*** Block opens ***

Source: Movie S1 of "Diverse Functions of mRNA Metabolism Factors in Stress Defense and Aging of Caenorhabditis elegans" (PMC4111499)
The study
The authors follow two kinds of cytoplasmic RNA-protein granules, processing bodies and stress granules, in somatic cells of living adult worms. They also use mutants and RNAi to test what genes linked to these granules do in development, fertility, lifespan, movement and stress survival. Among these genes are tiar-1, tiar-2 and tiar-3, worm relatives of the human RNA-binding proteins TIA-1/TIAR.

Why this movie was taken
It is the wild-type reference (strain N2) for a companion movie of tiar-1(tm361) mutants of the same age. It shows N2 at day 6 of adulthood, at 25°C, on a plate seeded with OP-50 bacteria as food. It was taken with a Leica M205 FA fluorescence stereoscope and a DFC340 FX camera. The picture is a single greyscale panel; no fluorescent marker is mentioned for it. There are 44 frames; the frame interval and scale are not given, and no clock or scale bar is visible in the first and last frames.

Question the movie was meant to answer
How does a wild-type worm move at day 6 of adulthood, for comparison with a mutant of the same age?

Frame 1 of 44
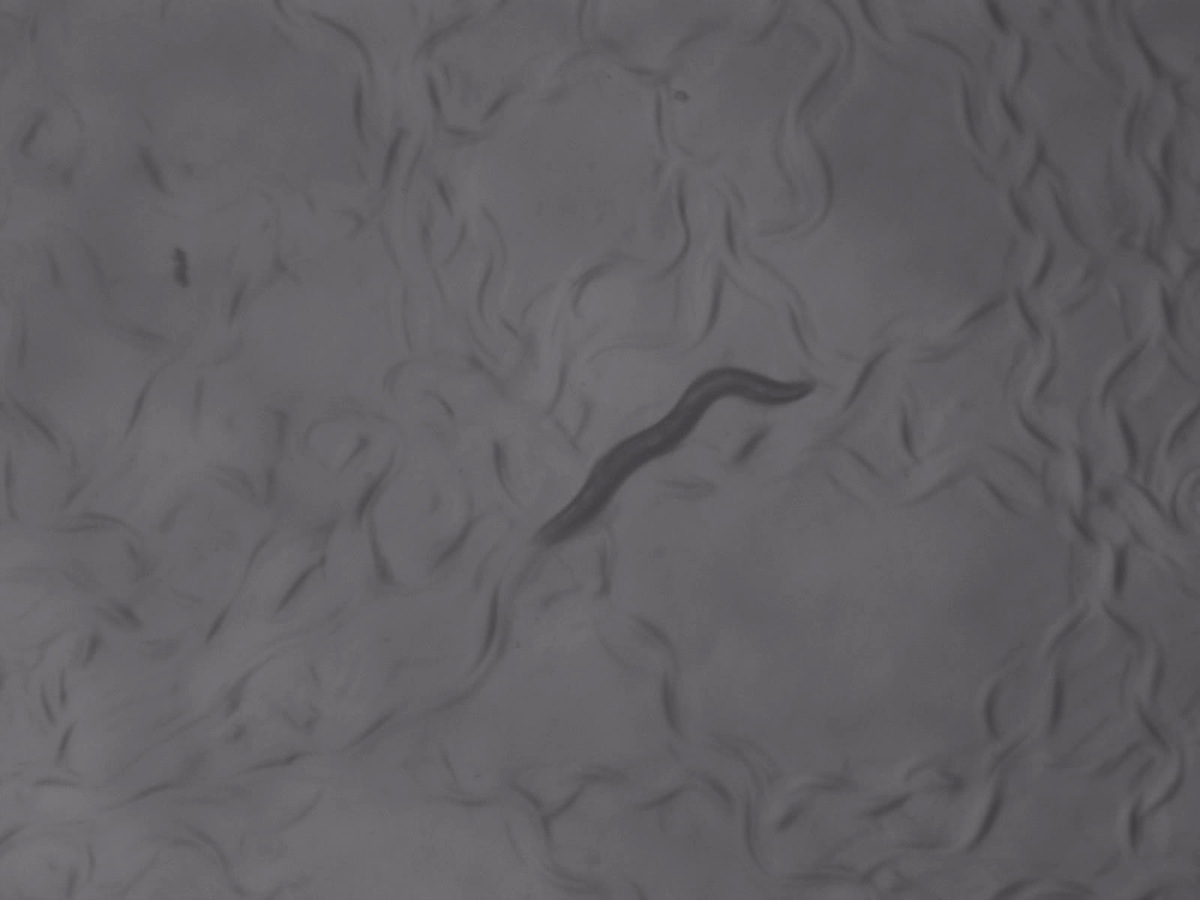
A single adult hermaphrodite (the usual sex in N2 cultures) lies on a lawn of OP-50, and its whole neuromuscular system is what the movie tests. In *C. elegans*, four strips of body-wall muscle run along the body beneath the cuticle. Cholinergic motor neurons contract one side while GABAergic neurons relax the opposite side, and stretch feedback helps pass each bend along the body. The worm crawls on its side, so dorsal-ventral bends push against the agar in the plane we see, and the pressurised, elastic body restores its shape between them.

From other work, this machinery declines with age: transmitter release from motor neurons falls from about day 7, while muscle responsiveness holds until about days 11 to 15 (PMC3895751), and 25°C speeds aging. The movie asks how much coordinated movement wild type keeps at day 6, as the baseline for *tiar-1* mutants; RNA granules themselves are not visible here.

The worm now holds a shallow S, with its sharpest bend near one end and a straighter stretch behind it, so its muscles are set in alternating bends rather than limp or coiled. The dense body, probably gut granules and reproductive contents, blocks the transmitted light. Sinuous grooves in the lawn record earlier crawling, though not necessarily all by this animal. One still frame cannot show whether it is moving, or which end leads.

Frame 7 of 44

*** Block closes ***

• _Problem_
Any images must be dropped; all other material is to be printed exactly.

• _Answer_
Source: Movie S1 of "Diverse Functions of mRNA Metabolism Factors in Stress Defense and Aging of Caenorhabditis elegans" (PMC4111499)
The study
The authors follow two kinds of cytoplasmic RNA-protein granules, processing bodies and stress granules, in somatic cells of living adult worms. They also use mutants and RNAi to test what genes linked to these granules do in development, fertility, lifespan, movement and stress survival. Among these genes are tiar-1, tiar-2 and tiar-3, worm relatives of the human RNA-binding proteins TIA-1/TIAR.

Why this movie was taken
It is the wild-type reference (strain N2) for a companion movie of tiar-1(tm361) mutants of the same age. It shows N2 at day 6 of adulthood, at 25°C, on a plate seeded with OP-50 bacteria as food. It was taken with a Leica M205 FA fluorescence stereoscope and a DFC340 FX camera. The picture is a single greyscale panel; no fluorescent marker is mentioned for it. There are 44 frames; the frame interval and scale are not given, and no clock or scale bar is visible in the first and last frames.

Question the movie was meant to answer
How does a wild-type worm move at day 6 of adulthood, for comparison with a mutant of the same age?

Frame 1 of 44
A single adult hermaphrodite (the usual sex in N2 cultures) lies on a lawn of OP-50, and its whole neuromuscular system is what the movie tests. In *C. elegans*, four strips of body-wall muscle run along the body beneath the cuticle. Cholinergic motor neurons contract one side while GABAergic neurons relax the opposite side, and stretch feedback helps pass each bend along the body. The worm crawls on its side, so dorsal-ventral bends push against the agar in the plane we see, and the pressurised, elastic body restores its shape between them.

From other work, this machinery declines with age: transmitter release from motor neurons falls from about day 7, while muscle responsiveness holds until about days 11 to 15 (PMC3895751), and 25°C speeds aging. The movie asks how much coordinated movement wild type keeps at day 6, as the baseline for *tiar-1* mutants; RNA granules themselves are not visible here.

The worm now holds a shallow S, with its sharpest bend near one end and a straighter stretch behind it, so its muscles are set in alternating bends rather than limp or coiled. The dense body, probably gut granules and reproductive contents, blocks the transmitted light. Sinuous grooves in the lawn record earlier crawling, though not necessarily all by this animal. One still frame cannot show whether it is moving, or which end leads.

Frame 7 of 44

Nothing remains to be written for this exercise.